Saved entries

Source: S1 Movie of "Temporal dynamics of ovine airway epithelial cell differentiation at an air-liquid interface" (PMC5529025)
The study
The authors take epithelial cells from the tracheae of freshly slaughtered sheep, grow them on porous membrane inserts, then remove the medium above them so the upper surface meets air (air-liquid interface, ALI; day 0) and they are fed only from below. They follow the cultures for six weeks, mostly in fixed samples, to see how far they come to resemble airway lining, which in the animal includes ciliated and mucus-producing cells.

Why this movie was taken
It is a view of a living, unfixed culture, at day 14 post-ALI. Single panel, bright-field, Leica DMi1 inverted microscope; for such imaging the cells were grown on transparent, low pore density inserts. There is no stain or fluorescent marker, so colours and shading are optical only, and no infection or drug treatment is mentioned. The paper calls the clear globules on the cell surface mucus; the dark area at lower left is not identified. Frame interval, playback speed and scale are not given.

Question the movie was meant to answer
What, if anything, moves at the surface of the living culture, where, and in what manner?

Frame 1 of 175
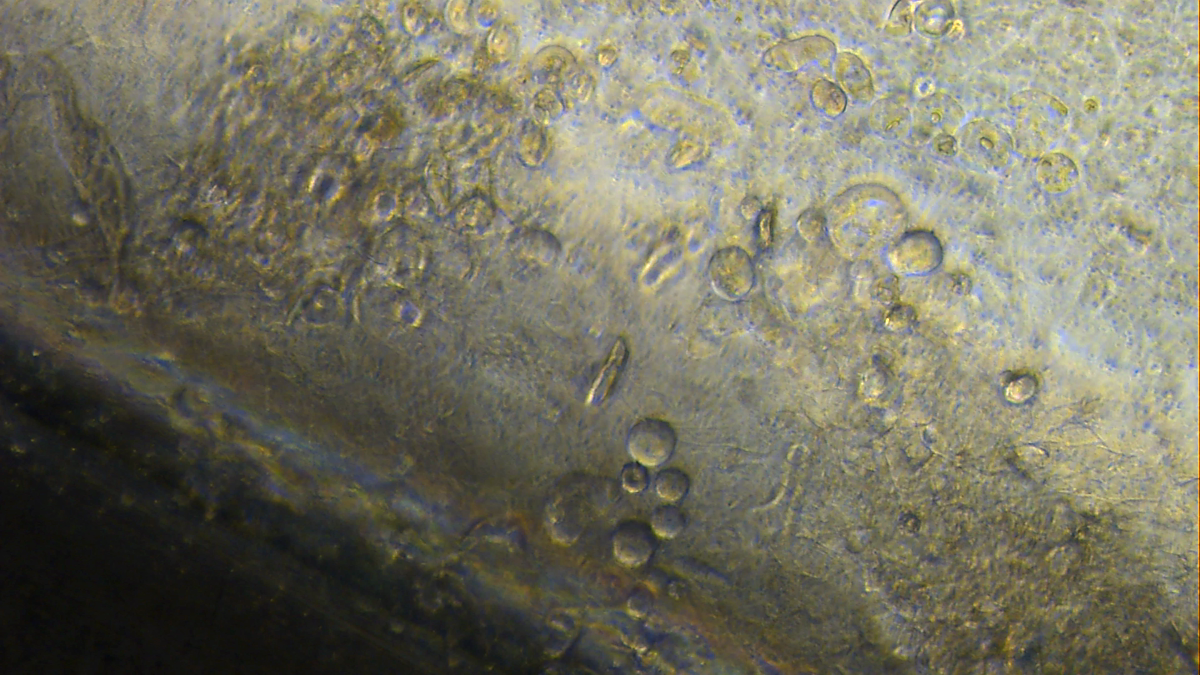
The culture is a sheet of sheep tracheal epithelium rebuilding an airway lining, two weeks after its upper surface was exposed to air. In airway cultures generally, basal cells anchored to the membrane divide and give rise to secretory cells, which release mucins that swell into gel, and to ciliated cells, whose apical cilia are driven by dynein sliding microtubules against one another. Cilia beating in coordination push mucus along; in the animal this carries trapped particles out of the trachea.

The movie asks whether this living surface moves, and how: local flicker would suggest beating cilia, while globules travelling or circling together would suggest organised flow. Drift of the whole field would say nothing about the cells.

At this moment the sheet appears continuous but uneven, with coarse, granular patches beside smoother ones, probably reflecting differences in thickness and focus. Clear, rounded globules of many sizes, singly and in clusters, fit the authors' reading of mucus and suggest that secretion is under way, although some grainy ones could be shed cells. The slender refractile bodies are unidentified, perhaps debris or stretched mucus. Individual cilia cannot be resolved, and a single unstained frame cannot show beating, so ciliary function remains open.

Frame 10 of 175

Assignment:
For your answer, write out the data exactly and drop every picture.

Response:
Source: S1 Movie of "Temporal dynamics of ovine airway epithelial cell differentiation at an air-liquid interface" (PMC5529025)
The study
The authors take epithelial cells from the tracheae of freshly slaughtered sheep, grow them on porous membrane inserts, then remove the medium above them so the upper surface meets air (air-liquid interface, ALI; day 0) and they are fed only from below. They follow the cultures for six weeks, mostly in fixed samples, to see how far they come to resemble airway lining, which in the animal includes ciliated and mucus-producing cells.

Why this movie was taken
It is a view of a living, unfixed culture, at day 14 post-ALI. Single panel, bright-field, Leica DMi1 inverted microscope; for such imaging the cells were grown on transparent, low pore density inserts. There is no stain or fluorescent marker, so colours and shading are optical only, and no infection or drug treatment is mentioned. The paper calls the clear globules on the cell surface mucus; the dark area at lower left is not identified. Frame interval, playback speed and scale are not given.

Question the movie was meant to answer
What, if anything, moves at the surface of the living culture, where, and in what manner?

Frame 1 of 175
The culture is a sheet of sheep tracheal epithelium rebuilding an airway lining, two weeks after its upper surface was exposed to air. In airway cultures generally, basal cells anchored to the membrane divide and give rise to secretory cells, which release mucins that swell into gel, and to ciliated cells, whose apical cilia are driven by dynein sliding microtubules against one another. Cilia beating in coordination push mucus along; in the animal this carries trapped particles out of the trachea.

The movie asks whether this living surface moves, and how: local flicker would suggest beating cilia, while globules travelling or circling together would suggest organised flow. Drift of the whole field would say nothing about the cells.

At this moment the sheet appears continuous but uneven, with coarse, granular patches beside smoother ones, probably reflecting differences in thickness and focus. Clear, rounded globules of many sizes, singly and in clusters, fit the authors' reading of mucus and suggest that secretion is under way, although some grainy ones could be shed cells. The slender refractile bodies are unidentified, perhaps debris or stretched mucus. Individual cilia cannot be resolved, and a single unstained frame cannot show beating, so ciliary function remains open.

Frame 10 of 175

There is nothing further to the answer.